Given these entries, repeat exactly the lines starting with the one that has "Does the shape" and going on through the one that has "Frame 71 of 200", both included, but none of the pictures.

• [Given entries]
____________________
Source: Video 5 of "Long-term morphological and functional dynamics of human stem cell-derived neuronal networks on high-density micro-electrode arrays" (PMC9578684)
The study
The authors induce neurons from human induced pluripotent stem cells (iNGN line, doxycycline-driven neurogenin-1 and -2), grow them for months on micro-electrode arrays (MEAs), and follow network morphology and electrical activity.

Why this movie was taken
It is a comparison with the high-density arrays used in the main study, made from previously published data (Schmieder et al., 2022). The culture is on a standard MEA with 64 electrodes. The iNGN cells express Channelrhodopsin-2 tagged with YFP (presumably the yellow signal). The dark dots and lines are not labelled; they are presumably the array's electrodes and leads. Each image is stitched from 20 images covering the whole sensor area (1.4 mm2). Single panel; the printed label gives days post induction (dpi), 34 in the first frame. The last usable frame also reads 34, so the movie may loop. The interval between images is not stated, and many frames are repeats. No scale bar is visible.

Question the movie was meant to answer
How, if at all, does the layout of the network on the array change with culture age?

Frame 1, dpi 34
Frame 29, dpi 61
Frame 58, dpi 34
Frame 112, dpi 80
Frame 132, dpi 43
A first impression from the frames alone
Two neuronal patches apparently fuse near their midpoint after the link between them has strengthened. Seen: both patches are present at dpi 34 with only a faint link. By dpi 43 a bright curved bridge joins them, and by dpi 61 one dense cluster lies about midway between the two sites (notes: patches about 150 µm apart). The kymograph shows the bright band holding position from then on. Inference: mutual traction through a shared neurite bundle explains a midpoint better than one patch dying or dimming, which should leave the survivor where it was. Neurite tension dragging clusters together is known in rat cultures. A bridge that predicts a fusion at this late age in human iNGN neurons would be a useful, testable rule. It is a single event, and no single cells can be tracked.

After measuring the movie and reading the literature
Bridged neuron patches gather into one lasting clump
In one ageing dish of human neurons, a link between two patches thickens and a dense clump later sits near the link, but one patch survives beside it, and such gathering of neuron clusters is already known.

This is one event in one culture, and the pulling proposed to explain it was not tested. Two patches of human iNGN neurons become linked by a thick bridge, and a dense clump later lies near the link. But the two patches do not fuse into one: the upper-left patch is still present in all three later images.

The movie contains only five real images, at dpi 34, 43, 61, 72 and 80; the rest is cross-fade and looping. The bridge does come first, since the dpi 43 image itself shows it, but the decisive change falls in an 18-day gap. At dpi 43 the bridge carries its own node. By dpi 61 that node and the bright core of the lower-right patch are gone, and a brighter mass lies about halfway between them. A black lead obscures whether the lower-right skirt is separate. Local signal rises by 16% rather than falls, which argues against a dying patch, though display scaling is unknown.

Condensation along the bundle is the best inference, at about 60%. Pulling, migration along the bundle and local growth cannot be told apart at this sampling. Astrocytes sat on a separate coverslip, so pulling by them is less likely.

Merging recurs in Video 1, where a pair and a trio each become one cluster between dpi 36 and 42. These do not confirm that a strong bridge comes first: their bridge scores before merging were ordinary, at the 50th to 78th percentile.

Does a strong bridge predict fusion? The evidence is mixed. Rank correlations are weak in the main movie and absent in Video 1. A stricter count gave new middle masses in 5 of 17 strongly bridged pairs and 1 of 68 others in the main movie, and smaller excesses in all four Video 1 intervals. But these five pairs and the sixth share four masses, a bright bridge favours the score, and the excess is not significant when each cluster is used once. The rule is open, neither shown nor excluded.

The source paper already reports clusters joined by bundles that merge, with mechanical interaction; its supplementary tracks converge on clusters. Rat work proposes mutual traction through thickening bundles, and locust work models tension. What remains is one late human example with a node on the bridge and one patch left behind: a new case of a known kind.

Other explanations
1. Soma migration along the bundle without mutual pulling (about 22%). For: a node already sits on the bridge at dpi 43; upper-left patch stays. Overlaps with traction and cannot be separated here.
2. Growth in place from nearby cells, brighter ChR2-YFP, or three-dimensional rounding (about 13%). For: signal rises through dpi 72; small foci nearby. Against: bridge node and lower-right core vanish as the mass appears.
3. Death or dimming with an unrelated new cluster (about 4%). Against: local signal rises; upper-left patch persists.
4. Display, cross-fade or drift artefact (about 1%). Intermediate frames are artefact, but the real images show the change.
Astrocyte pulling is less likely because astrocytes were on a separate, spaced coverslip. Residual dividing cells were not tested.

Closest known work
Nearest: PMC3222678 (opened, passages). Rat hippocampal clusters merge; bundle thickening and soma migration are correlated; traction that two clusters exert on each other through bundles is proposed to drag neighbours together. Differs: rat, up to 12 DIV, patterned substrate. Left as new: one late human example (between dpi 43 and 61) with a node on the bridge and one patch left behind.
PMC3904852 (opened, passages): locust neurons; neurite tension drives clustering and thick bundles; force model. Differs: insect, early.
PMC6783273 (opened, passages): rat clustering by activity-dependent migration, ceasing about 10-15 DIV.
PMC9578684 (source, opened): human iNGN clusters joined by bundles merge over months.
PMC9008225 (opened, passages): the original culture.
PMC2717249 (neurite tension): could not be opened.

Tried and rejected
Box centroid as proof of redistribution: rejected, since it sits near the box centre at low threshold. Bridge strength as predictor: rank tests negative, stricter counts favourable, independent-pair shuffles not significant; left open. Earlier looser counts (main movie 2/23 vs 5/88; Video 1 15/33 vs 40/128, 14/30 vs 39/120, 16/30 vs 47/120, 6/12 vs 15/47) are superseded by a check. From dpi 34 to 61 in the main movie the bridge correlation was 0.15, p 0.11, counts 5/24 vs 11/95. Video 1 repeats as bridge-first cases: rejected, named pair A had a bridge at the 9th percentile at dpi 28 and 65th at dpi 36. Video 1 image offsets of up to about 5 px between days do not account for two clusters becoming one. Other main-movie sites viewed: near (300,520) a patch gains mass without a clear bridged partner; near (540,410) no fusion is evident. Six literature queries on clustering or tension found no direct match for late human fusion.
____________________
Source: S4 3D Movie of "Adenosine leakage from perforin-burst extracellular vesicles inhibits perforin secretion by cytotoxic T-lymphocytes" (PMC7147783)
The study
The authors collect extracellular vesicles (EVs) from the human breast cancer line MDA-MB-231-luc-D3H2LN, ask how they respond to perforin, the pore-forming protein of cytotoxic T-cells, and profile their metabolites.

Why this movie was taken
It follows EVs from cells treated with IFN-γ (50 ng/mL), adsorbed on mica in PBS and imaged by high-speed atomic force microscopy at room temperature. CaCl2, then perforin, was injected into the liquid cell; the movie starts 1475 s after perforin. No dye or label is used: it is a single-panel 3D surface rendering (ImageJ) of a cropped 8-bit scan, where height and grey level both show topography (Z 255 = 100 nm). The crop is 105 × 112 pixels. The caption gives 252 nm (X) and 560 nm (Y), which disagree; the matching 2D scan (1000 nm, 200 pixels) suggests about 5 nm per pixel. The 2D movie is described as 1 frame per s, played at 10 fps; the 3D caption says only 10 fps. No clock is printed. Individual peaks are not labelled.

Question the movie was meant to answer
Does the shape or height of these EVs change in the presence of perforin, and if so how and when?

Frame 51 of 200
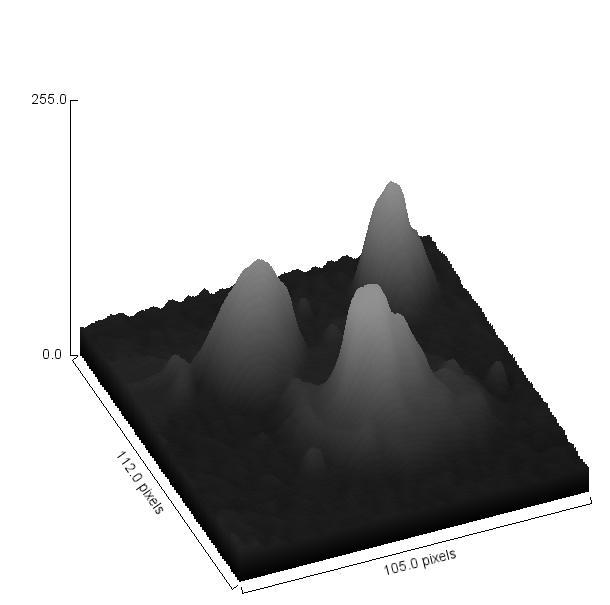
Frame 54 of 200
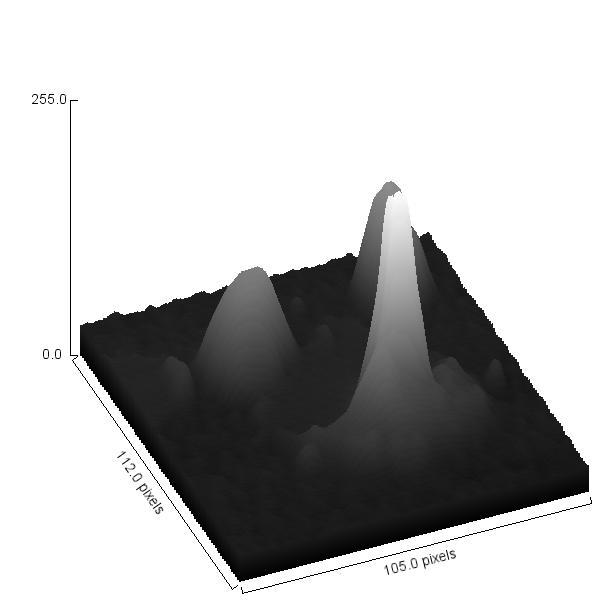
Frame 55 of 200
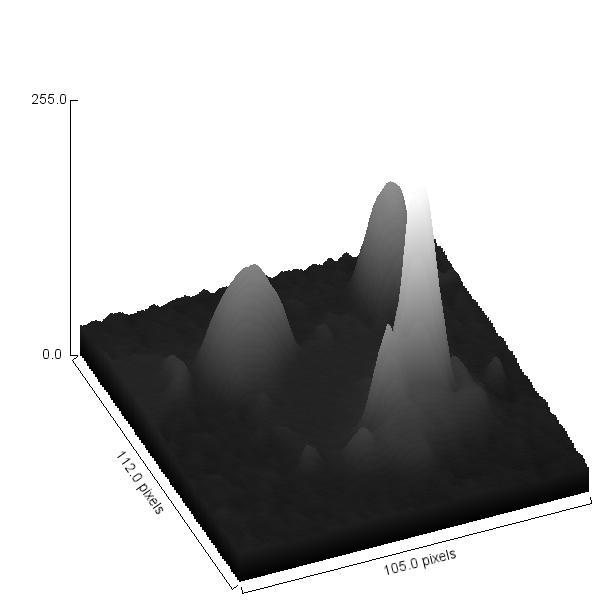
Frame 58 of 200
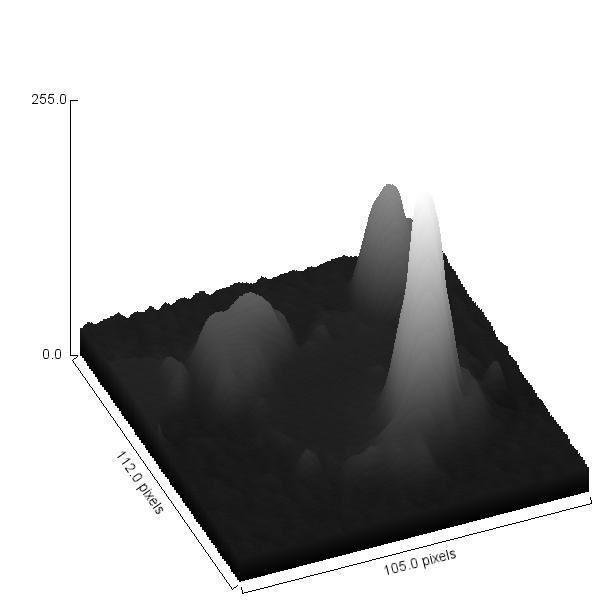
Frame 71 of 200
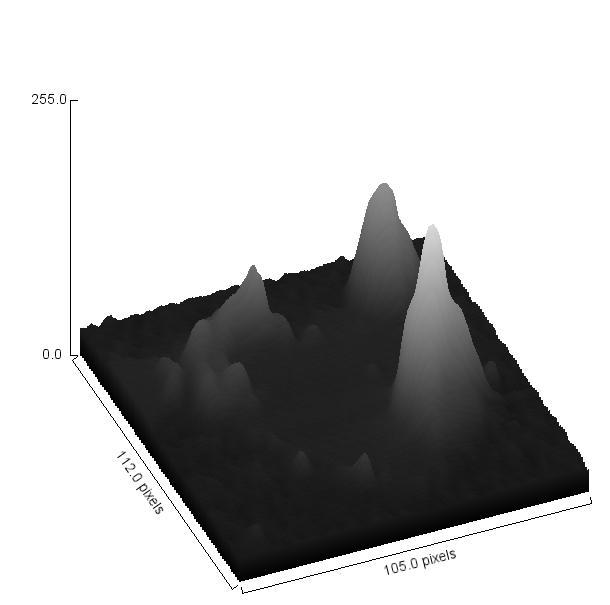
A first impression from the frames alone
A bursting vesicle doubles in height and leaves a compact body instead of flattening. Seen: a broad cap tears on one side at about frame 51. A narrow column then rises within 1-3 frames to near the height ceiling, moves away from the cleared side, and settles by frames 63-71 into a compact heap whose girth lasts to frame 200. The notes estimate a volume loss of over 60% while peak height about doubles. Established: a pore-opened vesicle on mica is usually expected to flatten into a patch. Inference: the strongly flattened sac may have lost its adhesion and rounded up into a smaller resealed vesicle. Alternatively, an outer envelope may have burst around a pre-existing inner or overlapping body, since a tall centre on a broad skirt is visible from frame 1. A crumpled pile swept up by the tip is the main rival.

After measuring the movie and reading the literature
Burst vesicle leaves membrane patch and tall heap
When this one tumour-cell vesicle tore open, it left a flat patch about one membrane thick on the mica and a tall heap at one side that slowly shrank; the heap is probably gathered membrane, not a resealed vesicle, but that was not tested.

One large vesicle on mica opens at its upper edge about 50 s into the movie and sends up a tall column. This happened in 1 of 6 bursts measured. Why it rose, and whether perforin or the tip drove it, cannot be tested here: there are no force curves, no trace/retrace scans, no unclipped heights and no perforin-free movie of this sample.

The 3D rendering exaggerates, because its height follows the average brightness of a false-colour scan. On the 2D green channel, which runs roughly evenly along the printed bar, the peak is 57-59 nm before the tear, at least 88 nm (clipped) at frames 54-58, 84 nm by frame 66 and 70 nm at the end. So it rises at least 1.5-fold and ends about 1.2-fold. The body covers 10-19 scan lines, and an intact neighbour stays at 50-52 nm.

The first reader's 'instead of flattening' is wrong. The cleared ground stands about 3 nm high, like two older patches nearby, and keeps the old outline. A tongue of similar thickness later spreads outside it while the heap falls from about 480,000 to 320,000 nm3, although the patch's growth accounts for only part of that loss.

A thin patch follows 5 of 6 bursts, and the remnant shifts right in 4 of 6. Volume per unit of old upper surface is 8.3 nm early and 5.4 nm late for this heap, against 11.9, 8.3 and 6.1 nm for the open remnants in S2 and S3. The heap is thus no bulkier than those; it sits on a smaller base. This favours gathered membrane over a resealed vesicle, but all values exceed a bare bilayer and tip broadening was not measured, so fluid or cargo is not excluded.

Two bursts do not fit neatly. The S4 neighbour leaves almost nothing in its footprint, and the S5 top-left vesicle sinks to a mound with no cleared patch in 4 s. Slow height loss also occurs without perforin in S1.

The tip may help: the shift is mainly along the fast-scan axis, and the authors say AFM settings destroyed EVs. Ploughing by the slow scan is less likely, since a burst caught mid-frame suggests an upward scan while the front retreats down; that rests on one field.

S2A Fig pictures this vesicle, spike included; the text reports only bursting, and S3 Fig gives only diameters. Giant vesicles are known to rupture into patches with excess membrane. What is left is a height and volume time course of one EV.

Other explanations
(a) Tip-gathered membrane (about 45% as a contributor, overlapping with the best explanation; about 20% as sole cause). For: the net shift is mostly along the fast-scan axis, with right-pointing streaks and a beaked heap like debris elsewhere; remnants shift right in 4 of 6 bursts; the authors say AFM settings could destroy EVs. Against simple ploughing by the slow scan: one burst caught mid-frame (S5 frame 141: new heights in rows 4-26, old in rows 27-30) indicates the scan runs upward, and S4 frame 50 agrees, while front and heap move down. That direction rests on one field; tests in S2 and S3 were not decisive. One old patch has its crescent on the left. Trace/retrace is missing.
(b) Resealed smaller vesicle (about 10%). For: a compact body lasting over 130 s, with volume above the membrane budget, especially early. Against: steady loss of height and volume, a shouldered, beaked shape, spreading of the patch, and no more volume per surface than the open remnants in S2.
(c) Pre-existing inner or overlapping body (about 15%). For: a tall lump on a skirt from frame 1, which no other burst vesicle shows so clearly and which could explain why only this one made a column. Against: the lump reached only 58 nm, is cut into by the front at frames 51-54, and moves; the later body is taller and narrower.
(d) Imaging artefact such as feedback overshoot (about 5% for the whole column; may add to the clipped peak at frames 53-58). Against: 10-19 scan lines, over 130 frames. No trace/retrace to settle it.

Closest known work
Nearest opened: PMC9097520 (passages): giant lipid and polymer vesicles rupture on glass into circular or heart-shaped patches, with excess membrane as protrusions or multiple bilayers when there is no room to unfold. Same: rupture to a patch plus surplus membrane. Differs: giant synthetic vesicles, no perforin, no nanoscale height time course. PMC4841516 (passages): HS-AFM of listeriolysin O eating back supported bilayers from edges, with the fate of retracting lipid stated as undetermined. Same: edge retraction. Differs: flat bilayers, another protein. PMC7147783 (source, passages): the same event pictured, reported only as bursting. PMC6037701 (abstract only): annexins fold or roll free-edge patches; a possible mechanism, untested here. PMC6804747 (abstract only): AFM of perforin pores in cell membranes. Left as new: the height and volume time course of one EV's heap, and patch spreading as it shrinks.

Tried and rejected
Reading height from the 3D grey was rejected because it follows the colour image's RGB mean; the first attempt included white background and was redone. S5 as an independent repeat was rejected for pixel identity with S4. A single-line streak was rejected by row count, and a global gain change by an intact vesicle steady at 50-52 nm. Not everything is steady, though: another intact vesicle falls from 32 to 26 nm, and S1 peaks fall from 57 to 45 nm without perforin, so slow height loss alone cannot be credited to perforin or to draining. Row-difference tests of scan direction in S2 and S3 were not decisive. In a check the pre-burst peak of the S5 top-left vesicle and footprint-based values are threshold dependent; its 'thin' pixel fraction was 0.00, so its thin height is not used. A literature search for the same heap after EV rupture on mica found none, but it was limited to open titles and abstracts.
____________________
• [Exercise output]
Does the shape or height of these EVs change in the presence of perforin, and if so how and when?

Frame 51 of 200
Frame 54 of 200
Frame 55 of 200
Frame 58 of 200
Frame 71 of 200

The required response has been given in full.